/---

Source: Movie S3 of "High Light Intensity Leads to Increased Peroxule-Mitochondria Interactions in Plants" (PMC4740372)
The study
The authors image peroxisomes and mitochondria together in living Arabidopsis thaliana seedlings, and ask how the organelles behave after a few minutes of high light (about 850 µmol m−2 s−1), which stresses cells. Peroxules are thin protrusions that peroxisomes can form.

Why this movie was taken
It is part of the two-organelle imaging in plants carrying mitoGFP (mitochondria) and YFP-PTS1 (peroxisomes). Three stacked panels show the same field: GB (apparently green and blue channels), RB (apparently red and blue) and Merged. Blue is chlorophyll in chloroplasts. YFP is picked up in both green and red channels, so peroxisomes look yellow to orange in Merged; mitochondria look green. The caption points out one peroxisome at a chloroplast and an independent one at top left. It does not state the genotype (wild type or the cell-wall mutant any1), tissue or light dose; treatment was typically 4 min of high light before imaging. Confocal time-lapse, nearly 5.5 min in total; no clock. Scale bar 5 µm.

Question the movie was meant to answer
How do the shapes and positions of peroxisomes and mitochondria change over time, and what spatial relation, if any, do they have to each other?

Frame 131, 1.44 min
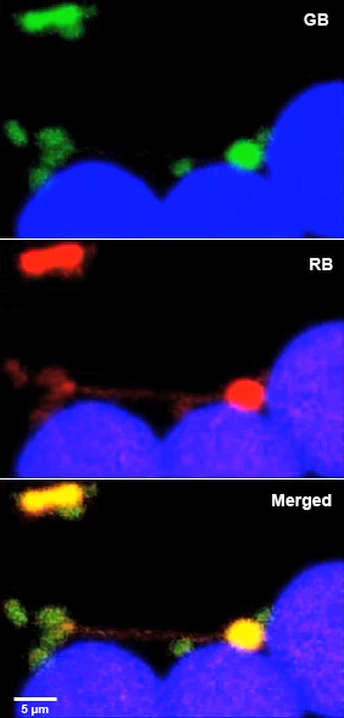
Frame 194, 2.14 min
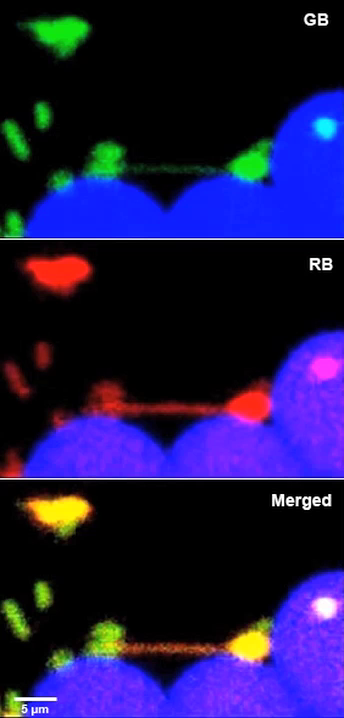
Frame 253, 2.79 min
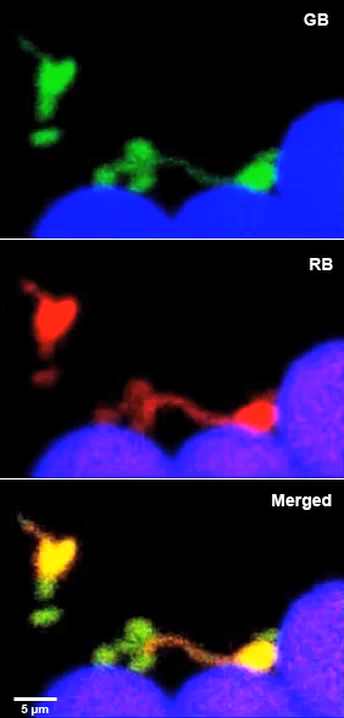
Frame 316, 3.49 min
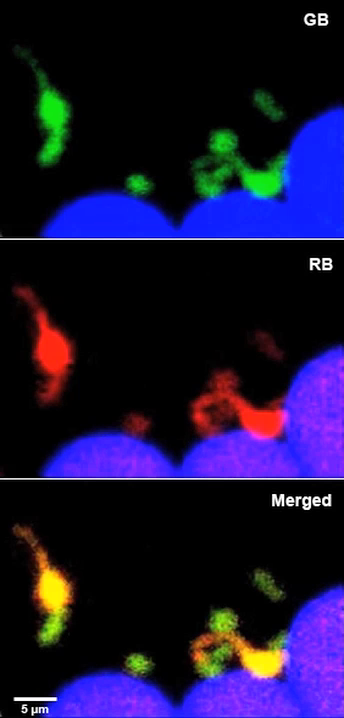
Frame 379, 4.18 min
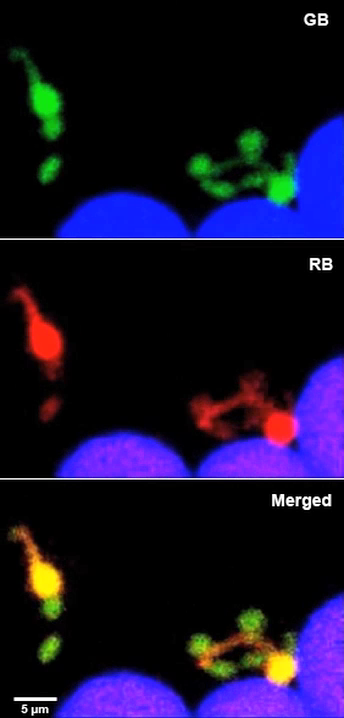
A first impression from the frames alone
A peroxule is drawn out by the body leaving a nearly fixed tip. The frames show a pointed corner staying nearly in place while the body moves away toward the chloroplasts, leaving a YFP-PTS1-filled tail that roughly doubles between 2.79 and about 2.90 min. The right-hand peroxisome also lengthens from its body end later (about 3.6-4.9 min). Peroxules are usually described as growing outward from a body. Inference: the tip is anchored, so some peroxules may be drag tubes made by body movement against a tether, not active outgrowths.

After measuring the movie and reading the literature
Peroxisome swings away, its thin tail staying put
In one peroxisome of a light-stressed plant cell, the body swung and moved about 7 µm away while the end of its thin tail stayed almost still, so here the tail lengthened because the body left and not because the tip grew outward.

First, what was not tested: no ER, actin or contact-site marker, no z-stack and no force test exists for this movie, so a tether is inference.

What is seen, in one peroxisome: peroxules are usually described as tubes a peroxisome sends out. Here, across frames 234-270, the upper-left body travels about 7 µm towards the chloroplasts, while the tip moves 0.1-0.7 µm relative to them. The event contains no cut, although true images arrive only every 4 s or so. The peroxisome was already 8-9 µm long with a pointed left corner. It swung about that corner, 9 to 49 degrees, at a near-constant 5-6 µm; within one interval the distance then jumped to 8 µm and a thin orange thread appeared. Later it shortened as the body came back.

Measurements against a fixed anchor: just before the event the tip moved 1.7 µm in y while the chloroplasts moved 0.2 µm; after it, the chloroplasts moved right about 3 µm and the tip did not follow. The end-to-end length rose only to 10.8 µm, so part of the new tail is redistribution. Fixed-tip lengthening is therefore claimed for the event only.

Counts: of 6 lengthening episodes noticed in S3 and S4, a fixed tip was tracked in 2 (this one; and a weaker S4 case whose start was out of focus and whose spot moved 0.7 µm) and seen by eye in 1. One S4 peroxule extended tip first, one moved at both ends, and the right-hand S3 peroxisome was ambiguous because its chloroplasts moved too. Before that, its tip had come in about 15 µm with the body nearly still, which shows the method detects moving tips. The sample was not systematic; S5 and S6 were not scored, and the low-light control was not opened.

The source paper mentions this peroxule in the legend and swivelling peroxisomes in the text, not a still tip; Figure 3G describes the body-fixed case. The nearest paper opened reports drp3a tubular peroxisomes tethered to and pulled by ER; mammalian peroxisomes elongate when pulled against an ER tether. What is left is a measured non-drp3a peroxule case. The tweezers paper most likely to pre-empt it was unavailable.

Verdict: real body-led lengthening in one clean case; a held end likely (about 60%), passive drag untested; a new case of a known kind.

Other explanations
1. Pivot and shape change of a tubular peroxisome along an ER/actin path without a tether, bulge sliding down a pre-existing tube. For: 8-9 µm long beforehand, only 10.8 µm at 264; tip not fixed before and after the event. Against: the tip stands still through a 60-degree turn. About 28%.
2. Pre-existing tail revealed by refocusing. For: frames 243-252 smeared, 255 onward look sharper. Against: body displacement is real; corner visible from about frames 192-210; sharpness score shows no jump (15.3-17.6), though it also misses the visible change so it is weak. About 8%; cannot be excluded without z-stacks.
3. Active tip growth. Against: tip nearly static while the body leaves. About 2% here; seen in another peroxisome in S4 (frames 75-78).
4. Sample drift. Against: about 0.8 µm against 7 µm. Under 1%.
5. Tail is a mitochondrion. Against: orange in Merged and continuous with the peroxisome. Under 1%.

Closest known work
Nearest opened: PMC3721060 (Barton 2013, passages): same lab; tubular peroxisomes of the Arabidopsis drp3a mutant contorted, pulled apart and broken as ER reorganises, 'strongly tethered to the ER'; recalls peroxules extending and retracting along ER tubules. Same: pulled, ER-held plant peroxisomes. Left as new: a measured, non-drp3a case in which a peroxule lengthens with tip nearly still and body leaving; no such case in the passages read.
PMC5888202 (Castro 2018, passages): mammalian; pulling apart requires a tether, and motor pulling on ER-tethered peroxisomes elongates them. Same principle; other organism, microtubule-based.
PMC4809892 (Sparkes 2016, passages): tweezer pulling of peroxisomes by chloroplasts (Gao 2016, PMC4704594, unavailable). Gao may already show pulled peroxules; that could not be checked and would lower novelty.
PMC10726010 (2023, passages): stromules shaped, pulled out and released at ER contacts; cites Gunning 2005 on stromule tensioning and anchoring. Same idea, other organelle.
PMC5815851 (search opening only): stromules anchored on actin.
PMC8154099 (passages): says factors in peroxule production remain to be determined; no body-led mode in the passages read.
Sinclair 2009 known only through citations.

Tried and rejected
Drift, cuts and mitochondrial bleed-through as sources of the effect. Automatic leftmost-orange tracking of the right-hand peroxule was unreliable while mitochondria lay at its left; replaced by a red-minus-green kymograph. Chloroplast registration in S4 is unusable as a drift control after about frame 57, as it follows a moving neighbour. Laplacian sharpness is weak evidence on focus. S5 and S6 sheets too coarse to score. Rejected on re-check: my earlier statement that the tip keeps moving with the chloroplasts to the end of the movie, which is true in y only.

\---

**WORK TO COMPLETE:**
Excluding the pictures, transcribe each entry above word for word.

**TASK ANSWER:**
Source: Movie S3 of "High Light Intensity Leads to Increased Peroxule-Mitochondria Interactions in Plants" (PMC4740372)
The study
The authors image peroxisomes and mitochondria together in living Arabidopsis thaliana seedlings, and ask how the organelles behave after a few minutes of high light (about 850 µmol m−2 s−1), which stresses cells. Peroxules are thin protrusions that peroxisomes can form.

Why this movie was taken
It is part of the two-organelle imaging in plants carrying mitoGFP (mitochondria) and YFP-PTS1 (peroxisomes). Three stacked panels show the same field: GB (apparently green and blue channels), RB (apparently red and blue) and Merged. Blue is chlorophyll in chloroplasts. YFP is picked up in both green and red channels, so peroxisomes look yellow to orange in Merged; mitochondria look green. The caption points out one peroxisome at a chloroplast and an independent one at top left. It does not state the genotype (wild type or the cell-wall mutant any1), tissue or light dose; treatment was typically 4 min of high light before imaging. Confocal time-lapse, nearly 5.5 min in total; no clock. Scale bar 5 µm.

Question the movie was meant to answer
How do the shapes and positions of peroxisomes and mitochondria change over time, and what spatial relation, if any, do they have to each other?

Frame 131, 1.44 min
Frame 194, 2.14 min
Frame 253, 2.79 min
Frame 316, 3.49 min
Frame 379, 4.18 min
A first impression from the frames alone
A peroxule is drawn out by the body leaving a nearly fixed tip. The frames show a pointed corner staying nearly in place while the body moves away toward the chloroplasts, leaving a YFP-PTS1-filled tail that roughly doubles between 2.79 and about 2.90 min. The right-hand peroxisome also lengthens from its body end later (about 3.6-4.9 min). Peroxules are usually described as growing outward from a body. Inference: the tip is anchored, so some peroxules may be drag tubes made by body movement against a tether, not active outgrowths.

After measuring the movie and reading the literature
Peroxisome swings away, its thin tail staying put
In one peroxisome of a light-stressed plant cell, the body swung and moved about 7 µm away while the end of its thin tail stayed almost still, so here the tail lengthened because the body left and not because the tip grew outward.

First, what was not tested: no ER, actin or contact-site marker, no z-stack and no force test exists for this movie, so a tether is inference.

What is seen, in one peroxisome: peroxules are usually described as tubes a peroxisome sends out. Here, across frames 234-270, the upper-left body travels about 7 µm towards the chloroplasts, while the tip moves 0.1-0.7 µm relative to them. The event contains no cut, although true images arrive only every 4 s or so. The peroxisome was already 8-9 µm long with a pointed left corner. It swung about that corner, 9 to 49 degrees, at a near-constant 5-6 µm; within one interval the distance then jumped to 8 µm and a thin orange thread appeared. Later it shortened as the body came back.

Measurements against a fixed anchor: just before the event the tip moved 1.7 µm in y while the chloroplasts moved 0.2 µm; after it, the chloroplasts moved right about 3 µm and the tip did not follow. The end-to-end length rose only to 10.8 µm, so part of the new tail is redistribution. Fixed-tip lengthening is therefore claimed for the event only.

Counts: of 6 lengthening episodes noticed in S3 and S4, a fixed tip was tracked in 2 (this one; and a weaker S4 case whose start was out of focus and whose spot moved 0.7 µm) and seen by eye in 1. One S4 peroxule extended tip first, one moved at both ends, and the right-hand S3 peroxisome was ambiguous because its chloroplasts moved too. Before that, its tip had come in about 15 µm with the body nearly still, which shows the method detects moving tips. The sample was not systematic; S5 and S6 were not scored, and the low-light control was not opened.

The source paper mentions this peroxule in the legend and swivelling peroxisomes in the text, not a still tip; Figure 3G describes the body-fixed case. The nearest paper opened reports drp3a tubular peroxisomes tethered to and pulled by ER; mammalian peroxisomes elongate when pulled against an ER tether. What is left is a measured non-drp3a peroxule case. The tweezers paper most likely to pre-empt it was unavailable.

Verdict: real body-led lengthening in one clean case; a held end likely (about 60%), passive drag untested; a new case of a known kind.

Other explanations
1. Pivot and shape change of a tubular peroxisome along an ER/actin path without a tether, bulge sliding down a pre-existing tube. For: 8-9 µm long beforehand, only 10.8 µm at 264; tip not fixed before and after the event. Against: the tip stands still through a 60-degree turn. About 28%.
2. Pre-existing tail revealed by refocusing. For: frames 243-252 smeared, 255 onward look sharper. Against: body displacement is real; corner visible from about frames 192-210; sharpness score shows no jump (15.3-17.6), though it also misses the visible change so it is weak. About 8%; cannot be excluded without z-stacks.
3. Active tip growth. Against: tip nearly static while the body leaves. About 2% here; seen in another peroxisome in S4 (frames 75-78).
4. Sample drift. Against: about 0.8 µm against 7 µm. Under 1%.
5. Tail is a mitochondrion. Against: orange in Merged and continuous with the peroxisome. Under 1%.

Closest known work
Nearest opened: PMC3721060 (Barton 2013, passages): same lab; tubular peroxisomes of the Arabidopsis drp3a mutant contorted, pulled apart and broken as ER reorganises, 'strongly tethered to the ER'; recalls peroxules extending and retracting along ER tubules. Same: pulled, ER-held plant peroxisomes. Left as new: a measured, non-drp3a case in which a peroxule lengthens with tip nearly still and body leaving; no such case in the passages read.
PMC5888202 (Castro 2018, passages): mammalian; pulling apart requires a tether, and motor pulling on ER-tethered peroxisomes elongates them. Same principle; other organism, microtubule-based.
PMC4809892 (Sparkes 2016, passages): tweezer pulling of peroxisomes by chloroplasts (Gao 2016, PMC4704594, unavailable). Gao may already show pulled peroxules; that could not be checked and would lower novelty.
PMC10726010 (2023, passages): stromules shaped, pulled out and released at ER contacts; cites Gunning 2005 on stromule tensioning and anchoring. Same idea, other organelle.
PMC5815851 (search opening only): stromules anchored on actin.
PMC8154099 (passages): says factors in peroxule production remain to be determined; no body-led mode in the passages read.
Sinclair 2009 known only through citations.

Tried and rejected
Drift, cuts and mitochondrial bleed-through as sources of the effect. Automatic leftmost-orange tracking of the right-hand peroxule was unreliable while mitochondria lay at its left; replaced by a red-minus-green kymograph. Chloroplast registration in S4 is unusable as a drift control after about frame 57, as it follows a moving neighbour. Laplacian sharpness is weak evidence on focus. S5 and S6 sheets too coarse to score. Rejected on re-check: my earlier statement that the tip keeps moving with the chloroplasts to the end of the movie, which is true in y only.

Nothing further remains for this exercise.